=== What you have to do ===
Each line in the material below, starting at the one with "Outside, a slender" and ending at the one with "The trapped parasites keep", is to be reproduced exactly; no picture is to be copied.

=== Data listing ===
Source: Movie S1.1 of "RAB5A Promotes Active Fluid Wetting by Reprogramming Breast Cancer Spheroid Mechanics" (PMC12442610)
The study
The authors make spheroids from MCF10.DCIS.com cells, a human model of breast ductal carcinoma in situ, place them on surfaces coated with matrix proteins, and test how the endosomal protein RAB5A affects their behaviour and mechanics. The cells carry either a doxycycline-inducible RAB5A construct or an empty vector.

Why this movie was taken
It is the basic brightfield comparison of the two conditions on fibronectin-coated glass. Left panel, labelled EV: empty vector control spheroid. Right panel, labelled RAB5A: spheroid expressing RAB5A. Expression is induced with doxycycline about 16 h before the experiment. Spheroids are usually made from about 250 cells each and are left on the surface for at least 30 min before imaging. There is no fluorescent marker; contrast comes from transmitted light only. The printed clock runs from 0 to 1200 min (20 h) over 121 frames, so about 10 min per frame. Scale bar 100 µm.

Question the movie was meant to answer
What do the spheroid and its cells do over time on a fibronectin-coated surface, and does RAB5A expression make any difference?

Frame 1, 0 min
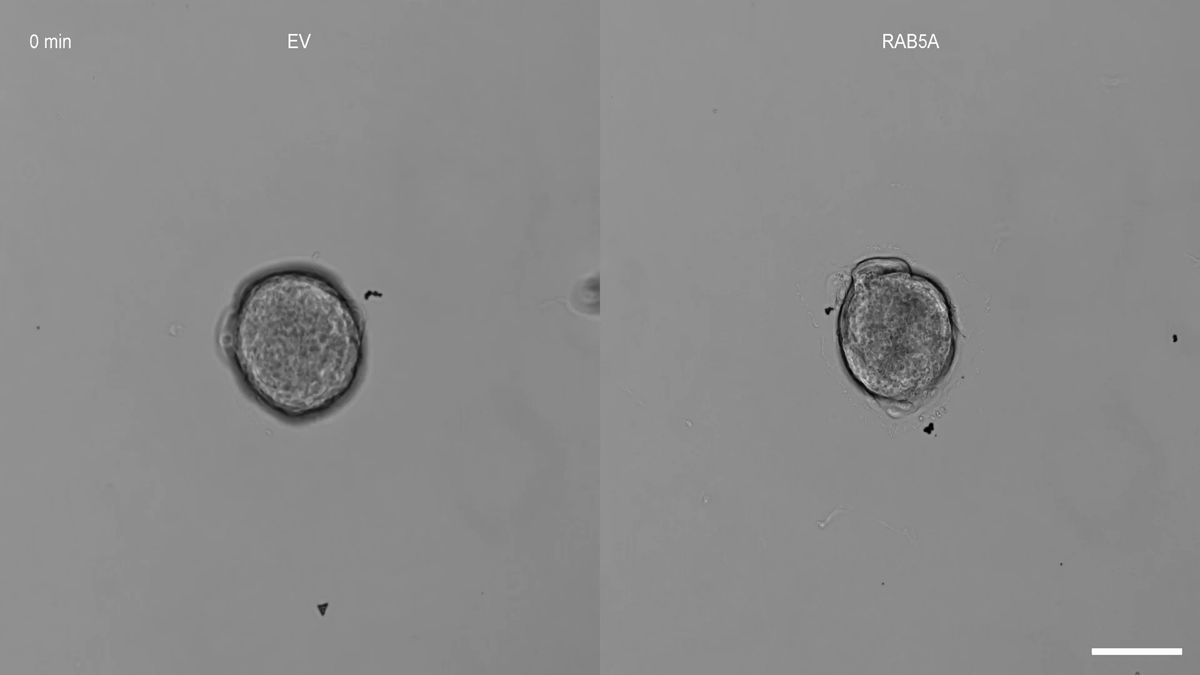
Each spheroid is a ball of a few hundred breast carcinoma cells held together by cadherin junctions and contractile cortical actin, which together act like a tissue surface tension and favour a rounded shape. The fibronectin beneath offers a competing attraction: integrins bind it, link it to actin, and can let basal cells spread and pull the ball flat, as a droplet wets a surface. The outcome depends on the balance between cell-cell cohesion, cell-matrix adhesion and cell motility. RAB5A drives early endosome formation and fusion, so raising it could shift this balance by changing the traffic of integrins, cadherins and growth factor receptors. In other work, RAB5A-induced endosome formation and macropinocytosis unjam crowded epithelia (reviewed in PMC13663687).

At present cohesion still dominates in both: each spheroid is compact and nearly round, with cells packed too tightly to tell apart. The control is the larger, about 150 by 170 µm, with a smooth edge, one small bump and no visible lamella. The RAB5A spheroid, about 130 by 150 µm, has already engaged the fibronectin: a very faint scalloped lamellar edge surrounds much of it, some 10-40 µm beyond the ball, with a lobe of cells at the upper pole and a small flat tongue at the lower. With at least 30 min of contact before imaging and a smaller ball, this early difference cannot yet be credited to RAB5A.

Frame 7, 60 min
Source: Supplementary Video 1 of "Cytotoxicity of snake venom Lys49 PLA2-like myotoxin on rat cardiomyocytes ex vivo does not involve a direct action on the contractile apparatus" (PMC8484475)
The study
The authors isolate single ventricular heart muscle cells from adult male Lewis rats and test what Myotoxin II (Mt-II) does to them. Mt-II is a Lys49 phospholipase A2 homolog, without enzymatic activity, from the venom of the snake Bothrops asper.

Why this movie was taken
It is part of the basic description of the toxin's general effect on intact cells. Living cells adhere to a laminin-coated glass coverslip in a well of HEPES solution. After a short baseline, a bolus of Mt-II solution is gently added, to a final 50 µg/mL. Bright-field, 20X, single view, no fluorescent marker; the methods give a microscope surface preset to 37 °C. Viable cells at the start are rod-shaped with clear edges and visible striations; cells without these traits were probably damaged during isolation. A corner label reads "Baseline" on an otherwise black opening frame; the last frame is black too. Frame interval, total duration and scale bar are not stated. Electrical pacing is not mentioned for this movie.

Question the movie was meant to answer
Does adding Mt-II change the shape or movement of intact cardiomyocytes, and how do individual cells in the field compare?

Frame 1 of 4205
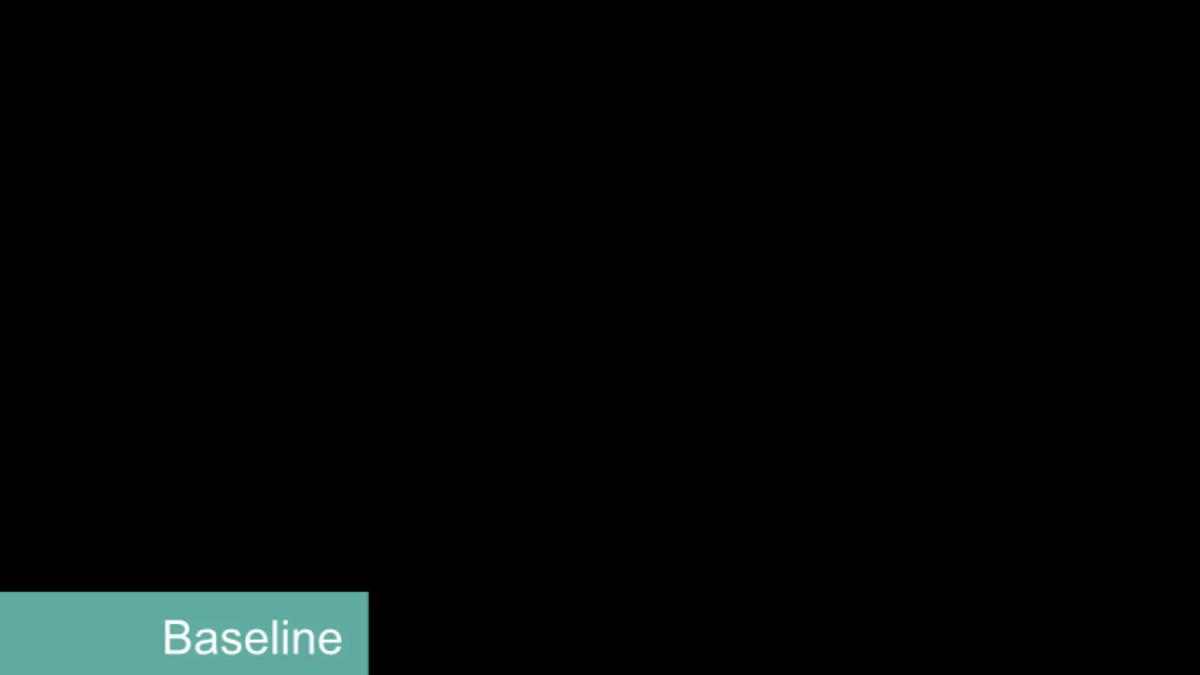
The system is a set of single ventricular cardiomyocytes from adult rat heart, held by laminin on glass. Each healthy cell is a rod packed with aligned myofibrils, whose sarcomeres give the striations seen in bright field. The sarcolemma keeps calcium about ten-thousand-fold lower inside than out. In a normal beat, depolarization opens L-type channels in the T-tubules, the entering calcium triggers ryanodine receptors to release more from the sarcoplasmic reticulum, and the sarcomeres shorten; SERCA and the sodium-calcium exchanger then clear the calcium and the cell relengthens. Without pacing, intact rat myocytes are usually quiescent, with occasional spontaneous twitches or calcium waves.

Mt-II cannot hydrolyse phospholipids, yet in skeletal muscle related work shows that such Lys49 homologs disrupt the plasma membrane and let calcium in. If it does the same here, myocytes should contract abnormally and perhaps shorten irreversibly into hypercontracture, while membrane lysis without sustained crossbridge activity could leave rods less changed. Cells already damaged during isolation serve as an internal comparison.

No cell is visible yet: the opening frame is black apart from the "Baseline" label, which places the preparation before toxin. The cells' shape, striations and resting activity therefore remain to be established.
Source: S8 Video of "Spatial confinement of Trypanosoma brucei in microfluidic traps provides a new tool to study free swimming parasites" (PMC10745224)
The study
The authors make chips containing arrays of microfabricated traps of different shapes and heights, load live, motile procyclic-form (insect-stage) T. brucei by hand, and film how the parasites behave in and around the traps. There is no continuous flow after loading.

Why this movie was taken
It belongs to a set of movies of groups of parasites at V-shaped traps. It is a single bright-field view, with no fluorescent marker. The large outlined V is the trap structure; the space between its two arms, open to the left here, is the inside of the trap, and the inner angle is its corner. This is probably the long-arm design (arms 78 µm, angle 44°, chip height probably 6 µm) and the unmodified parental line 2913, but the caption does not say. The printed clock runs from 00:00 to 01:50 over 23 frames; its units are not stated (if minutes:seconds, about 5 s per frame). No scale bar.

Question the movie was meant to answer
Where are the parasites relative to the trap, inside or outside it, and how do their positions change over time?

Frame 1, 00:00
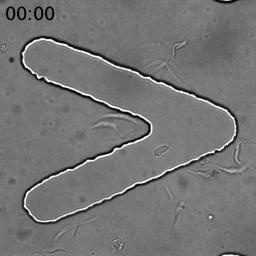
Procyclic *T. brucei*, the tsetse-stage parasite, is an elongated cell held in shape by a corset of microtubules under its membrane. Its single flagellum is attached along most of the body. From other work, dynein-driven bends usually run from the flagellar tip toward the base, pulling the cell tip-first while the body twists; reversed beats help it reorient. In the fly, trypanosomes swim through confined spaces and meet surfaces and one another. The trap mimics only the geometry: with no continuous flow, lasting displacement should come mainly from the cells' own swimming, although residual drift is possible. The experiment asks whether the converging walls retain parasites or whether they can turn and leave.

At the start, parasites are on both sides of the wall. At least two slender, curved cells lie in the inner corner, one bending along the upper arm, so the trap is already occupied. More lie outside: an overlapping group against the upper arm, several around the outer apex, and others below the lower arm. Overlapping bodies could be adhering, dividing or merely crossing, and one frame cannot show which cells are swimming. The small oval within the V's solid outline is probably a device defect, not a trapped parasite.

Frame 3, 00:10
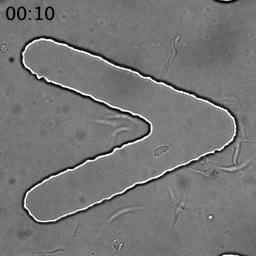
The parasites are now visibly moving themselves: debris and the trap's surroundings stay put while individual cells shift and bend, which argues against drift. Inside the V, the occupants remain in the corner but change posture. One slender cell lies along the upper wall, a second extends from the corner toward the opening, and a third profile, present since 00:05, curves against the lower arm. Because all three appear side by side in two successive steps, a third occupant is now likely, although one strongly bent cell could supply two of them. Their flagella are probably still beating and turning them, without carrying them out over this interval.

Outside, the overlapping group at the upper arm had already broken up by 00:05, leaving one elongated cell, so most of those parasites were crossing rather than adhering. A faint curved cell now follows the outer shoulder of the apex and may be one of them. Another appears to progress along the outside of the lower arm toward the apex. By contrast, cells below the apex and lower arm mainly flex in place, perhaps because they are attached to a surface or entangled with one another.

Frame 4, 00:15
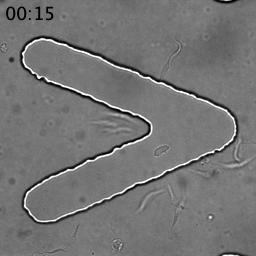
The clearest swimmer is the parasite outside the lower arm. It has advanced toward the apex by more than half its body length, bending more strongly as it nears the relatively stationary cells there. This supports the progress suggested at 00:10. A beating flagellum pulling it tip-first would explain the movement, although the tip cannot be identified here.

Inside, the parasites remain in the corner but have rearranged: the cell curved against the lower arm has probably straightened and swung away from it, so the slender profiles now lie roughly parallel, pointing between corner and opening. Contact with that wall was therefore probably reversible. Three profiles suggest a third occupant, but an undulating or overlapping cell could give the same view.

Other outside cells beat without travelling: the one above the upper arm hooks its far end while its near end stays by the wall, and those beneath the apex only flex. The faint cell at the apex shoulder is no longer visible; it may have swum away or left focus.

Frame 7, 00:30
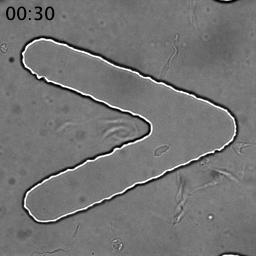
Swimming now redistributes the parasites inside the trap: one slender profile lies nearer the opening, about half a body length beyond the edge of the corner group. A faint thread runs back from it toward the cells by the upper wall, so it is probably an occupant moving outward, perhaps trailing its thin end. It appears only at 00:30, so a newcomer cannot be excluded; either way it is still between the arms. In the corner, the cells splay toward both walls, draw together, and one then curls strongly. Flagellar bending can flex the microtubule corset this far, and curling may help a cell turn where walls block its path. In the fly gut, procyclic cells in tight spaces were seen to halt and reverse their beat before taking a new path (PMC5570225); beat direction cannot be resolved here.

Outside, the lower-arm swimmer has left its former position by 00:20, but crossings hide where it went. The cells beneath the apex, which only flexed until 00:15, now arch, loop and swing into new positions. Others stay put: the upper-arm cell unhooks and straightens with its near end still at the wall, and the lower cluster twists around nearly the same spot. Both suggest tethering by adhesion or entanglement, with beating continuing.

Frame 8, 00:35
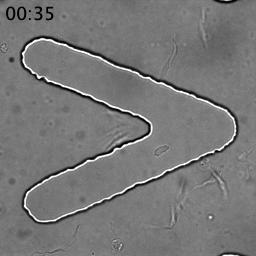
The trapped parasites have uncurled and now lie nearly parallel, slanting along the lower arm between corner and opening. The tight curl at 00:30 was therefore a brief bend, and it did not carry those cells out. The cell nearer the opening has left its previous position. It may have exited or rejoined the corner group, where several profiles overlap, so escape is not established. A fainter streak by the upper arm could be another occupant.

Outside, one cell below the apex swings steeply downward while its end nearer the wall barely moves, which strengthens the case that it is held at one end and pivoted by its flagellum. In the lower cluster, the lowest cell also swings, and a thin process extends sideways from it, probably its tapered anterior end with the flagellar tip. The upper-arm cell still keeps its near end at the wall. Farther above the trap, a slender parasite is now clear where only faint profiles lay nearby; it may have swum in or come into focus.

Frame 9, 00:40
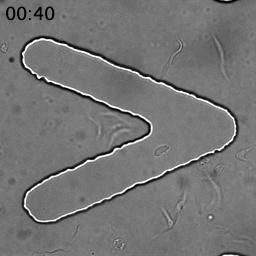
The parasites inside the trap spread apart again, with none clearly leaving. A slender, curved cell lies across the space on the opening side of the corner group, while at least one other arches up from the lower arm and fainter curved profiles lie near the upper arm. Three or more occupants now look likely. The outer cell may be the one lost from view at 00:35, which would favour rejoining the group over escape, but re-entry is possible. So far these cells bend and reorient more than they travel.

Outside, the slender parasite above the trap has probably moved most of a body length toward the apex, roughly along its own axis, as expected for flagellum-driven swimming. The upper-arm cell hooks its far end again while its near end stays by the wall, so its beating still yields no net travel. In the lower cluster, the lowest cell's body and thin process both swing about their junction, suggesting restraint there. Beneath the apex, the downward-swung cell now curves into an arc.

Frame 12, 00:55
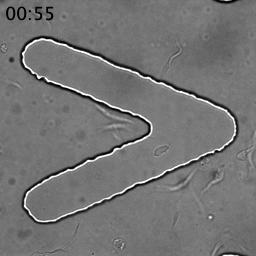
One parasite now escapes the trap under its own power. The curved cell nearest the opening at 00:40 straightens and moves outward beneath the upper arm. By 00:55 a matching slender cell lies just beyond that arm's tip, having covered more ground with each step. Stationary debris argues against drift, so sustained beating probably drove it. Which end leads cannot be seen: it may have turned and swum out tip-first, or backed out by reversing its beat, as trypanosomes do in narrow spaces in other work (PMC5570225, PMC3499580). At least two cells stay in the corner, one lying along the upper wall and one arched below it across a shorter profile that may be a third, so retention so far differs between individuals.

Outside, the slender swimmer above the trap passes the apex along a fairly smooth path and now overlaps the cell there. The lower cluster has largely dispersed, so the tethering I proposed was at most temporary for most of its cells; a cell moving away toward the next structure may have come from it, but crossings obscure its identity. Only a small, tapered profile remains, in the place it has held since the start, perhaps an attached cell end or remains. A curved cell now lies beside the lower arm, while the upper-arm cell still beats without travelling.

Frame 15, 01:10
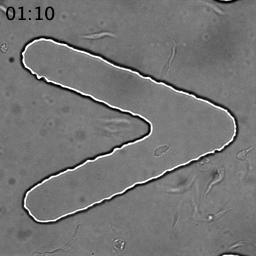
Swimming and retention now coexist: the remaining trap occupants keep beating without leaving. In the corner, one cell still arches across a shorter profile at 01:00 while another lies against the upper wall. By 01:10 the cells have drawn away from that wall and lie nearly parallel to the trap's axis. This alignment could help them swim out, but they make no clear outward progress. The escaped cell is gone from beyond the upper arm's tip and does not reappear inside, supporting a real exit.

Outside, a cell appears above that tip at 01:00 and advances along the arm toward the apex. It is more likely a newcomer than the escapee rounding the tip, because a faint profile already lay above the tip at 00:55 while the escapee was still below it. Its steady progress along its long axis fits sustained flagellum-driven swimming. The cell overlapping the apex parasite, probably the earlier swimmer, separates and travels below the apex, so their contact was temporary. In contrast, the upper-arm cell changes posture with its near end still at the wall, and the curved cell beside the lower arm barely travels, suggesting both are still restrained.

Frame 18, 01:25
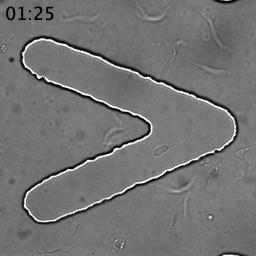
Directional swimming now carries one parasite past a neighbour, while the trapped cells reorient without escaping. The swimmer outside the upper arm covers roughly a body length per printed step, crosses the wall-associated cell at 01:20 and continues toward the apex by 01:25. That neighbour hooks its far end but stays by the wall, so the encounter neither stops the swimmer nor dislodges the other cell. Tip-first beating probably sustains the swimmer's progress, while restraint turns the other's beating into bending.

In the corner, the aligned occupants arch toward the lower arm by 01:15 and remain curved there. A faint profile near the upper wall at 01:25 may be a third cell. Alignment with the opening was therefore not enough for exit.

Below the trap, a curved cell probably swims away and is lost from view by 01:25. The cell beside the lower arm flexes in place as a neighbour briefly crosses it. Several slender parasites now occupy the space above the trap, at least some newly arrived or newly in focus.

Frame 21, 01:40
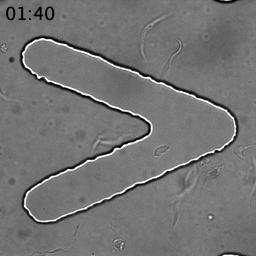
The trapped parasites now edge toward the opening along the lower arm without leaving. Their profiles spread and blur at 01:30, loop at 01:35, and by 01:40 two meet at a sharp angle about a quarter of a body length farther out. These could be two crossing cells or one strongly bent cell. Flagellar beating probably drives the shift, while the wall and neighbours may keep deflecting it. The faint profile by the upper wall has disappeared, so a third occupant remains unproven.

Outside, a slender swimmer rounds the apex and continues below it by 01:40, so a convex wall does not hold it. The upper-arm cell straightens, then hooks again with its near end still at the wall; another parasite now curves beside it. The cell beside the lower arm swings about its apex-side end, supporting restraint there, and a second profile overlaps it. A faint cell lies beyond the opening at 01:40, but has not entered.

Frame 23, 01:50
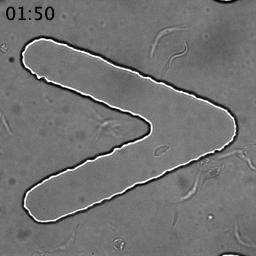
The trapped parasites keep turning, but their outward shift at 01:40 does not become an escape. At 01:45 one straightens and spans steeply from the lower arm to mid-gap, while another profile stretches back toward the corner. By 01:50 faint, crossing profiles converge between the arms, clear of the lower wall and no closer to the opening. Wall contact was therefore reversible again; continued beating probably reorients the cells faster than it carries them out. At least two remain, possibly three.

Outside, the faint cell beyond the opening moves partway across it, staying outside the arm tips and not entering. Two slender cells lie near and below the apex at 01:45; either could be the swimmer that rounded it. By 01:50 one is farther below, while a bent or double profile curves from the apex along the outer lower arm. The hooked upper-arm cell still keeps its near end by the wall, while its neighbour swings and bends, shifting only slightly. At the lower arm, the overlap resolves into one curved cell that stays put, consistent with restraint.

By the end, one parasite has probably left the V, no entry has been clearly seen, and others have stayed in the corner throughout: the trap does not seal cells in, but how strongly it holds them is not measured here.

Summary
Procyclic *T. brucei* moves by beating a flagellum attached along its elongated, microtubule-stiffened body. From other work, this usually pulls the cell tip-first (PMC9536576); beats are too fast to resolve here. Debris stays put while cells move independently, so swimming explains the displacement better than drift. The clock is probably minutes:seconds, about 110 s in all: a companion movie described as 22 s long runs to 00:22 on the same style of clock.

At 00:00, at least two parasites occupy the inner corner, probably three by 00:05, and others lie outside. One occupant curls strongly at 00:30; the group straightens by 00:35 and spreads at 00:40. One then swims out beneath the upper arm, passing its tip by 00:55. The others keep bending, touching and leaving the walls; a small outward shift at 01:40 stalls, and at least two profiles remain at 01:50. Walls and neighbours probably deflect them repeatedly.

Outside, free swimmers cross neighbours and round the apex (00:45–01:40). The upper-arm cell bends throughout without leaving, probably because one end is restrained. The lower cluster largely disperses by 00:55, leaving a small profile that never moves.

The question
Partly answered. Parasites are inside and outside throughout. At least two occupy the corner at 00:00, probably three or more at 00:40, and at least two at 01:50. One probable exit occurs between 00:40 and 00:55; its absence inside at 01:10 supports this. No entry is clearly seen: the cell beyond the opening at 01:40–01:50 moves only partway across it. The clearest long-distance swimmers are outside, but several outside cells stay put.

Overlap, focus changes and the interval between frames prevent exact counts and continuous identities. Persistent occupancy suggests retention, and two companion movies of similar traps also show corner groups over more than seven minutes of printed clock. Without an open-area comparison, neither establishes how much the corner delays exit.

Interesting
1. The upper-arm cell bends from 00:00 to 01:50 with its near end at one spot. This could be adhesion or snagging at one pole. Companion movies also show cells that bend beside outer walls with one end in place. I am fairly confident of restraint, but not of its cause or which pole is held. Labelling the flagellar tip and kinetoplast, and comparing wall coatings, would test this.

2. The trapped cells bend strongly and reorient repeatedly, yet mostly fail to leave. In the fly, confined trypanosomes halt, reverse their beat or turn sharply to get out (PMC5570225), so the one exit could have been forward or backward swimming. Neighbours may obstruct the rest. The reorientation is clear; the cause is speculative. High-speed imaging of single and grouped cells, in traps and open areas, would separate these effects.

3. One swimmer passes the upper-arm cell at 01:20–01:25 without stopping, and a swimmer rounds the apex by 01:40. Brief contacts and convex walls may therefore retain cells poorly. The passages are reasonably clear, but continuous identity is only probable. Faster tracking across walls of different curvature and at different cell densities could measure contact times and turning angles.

=== Answer section ===
Outside, a slender swimmer rounds the apex and continues below it by 01:40, so a convex wall does not hold it. The upper-arm cell straightens, then hooks again with its near end still at the wall; another parasite now curves beside it. The cell beside the lower arm swings about its apex-side end, supporting restraint there, and a second profile overlaps it. A faint cell lies beyond the opening at 01:40, but has not entered.

Frame 23, 01:50
The trapped parasites keep turning, but their outward shift at 01:40 does not become an escape. At 01:45 one straightens and spans steeply from the lower arm to mid-gap, while another profile stretches back toward the corner. By 01:50 faint, crossing profiles converge between the arms, clear of the lower wall and no closer to the opening. Wall contact was therefore reversible again; continued beating probably reorients the cells faster than it carries them out. At least two remain, possibly three.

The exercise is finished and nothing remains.